Bila disimak, mungkin bisa ketemukan banyak sekali karya-karya sekarang ini yang tidak sepenuhnya memenuhi yang dijabarkan dalam Poetics, tapi demikianlah jamaknya sebuah teori, yang akan terus direvisi dari waku ke waktu. Akan tetapi, dalam kesempatan pertama, penjabaran teori-teori ‘babon’ semacam ini menarik untuk disimak, karena demikianlah pondasi pengertian kita akan kenyataan (karya sastra) bisa kita tetapkan. Sebuah pondasi semata-mata tentu saja tidak memadai, tapi kita tetap memerlukannya sebagai dasar bukan?

Dalam hal fiksi mini kita, tentu saja kita bisa melampaui teori itu, atau teori manapun, dan memang seharusnyalah demikian, sebuah karya kreatif semestinya terbebas dari aturan. Tapi ketika kita ingin melampaui aturan, bukankah aturan itu sendiri harus kita kenali? Dan tentu saja, sekali lagi, ini juga bukan satu-satunya aturan.

Sekelumit tulisan tentang gagasan aristoteles mengenai struktur tiga babak ini sekali lagi bukan agar fiksimini yang kita tulis hanya memenuhi hal tersebut, tapi justru agar eksperimen-eksperimennya dapat melampaui kebakuan-kebakuan yang ada.

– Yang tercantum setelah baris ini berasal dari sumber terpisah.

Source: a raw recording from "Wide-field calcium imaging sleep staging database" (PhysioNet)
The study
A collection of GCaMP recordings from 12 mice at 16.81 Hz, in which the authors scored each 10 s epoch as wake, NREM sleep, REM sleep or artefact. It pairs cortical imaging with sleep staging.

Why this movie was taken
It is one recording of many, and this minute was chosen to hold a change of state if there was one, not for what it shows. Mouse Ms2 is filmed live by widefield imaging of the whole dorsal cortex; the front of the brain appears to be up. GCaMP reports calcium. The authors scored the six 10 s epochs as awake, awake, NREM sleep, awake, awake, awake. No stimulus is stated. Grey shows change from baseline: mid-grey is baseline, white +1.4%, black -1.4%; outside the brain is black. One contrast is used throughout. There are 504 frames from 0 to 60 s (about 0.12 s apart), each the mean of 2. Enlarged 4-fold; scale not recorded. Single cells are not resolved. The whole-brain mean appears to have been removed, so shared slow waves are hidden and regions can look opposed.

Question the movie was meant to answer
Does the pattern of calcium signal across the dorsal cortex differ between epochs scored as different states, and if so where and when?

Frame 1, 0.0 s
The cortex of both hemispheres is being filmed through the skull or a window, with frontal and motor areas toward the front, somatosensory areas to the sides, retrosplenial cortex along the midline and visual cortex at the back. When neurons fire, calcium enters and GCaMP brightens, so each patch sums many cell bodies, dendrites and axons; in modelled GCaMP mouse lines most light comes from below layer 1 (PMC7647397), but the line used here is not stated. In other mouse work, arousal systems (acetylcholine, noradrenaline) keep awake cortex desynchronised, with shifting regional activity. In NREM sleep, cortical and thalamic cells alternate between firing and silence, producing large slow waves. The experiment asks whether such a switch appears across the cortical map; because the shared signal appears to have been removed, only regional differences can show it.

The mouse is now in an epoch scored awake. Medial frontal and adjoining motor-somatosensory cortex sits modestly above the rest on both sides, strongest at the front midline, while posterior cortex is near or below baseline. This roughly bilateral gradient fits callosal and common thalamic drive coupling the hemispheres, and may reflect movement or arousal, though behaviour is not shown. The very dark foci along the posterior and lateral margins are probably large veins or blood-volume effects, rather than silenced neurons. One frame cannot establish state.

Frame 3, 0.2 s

Demikian takdir yang mestinya ditempuh oleh sastra.

Terimakasih dan mohon maaf atas segala kekurangan. ***

(tulisan ini berawal dr status saya untuk menyemangati dan memberi masukan yang lebih praktis kepada teman-teman peserta # fiksi 140, namun kemudian berkembang menjadi sebuah note seperti ini).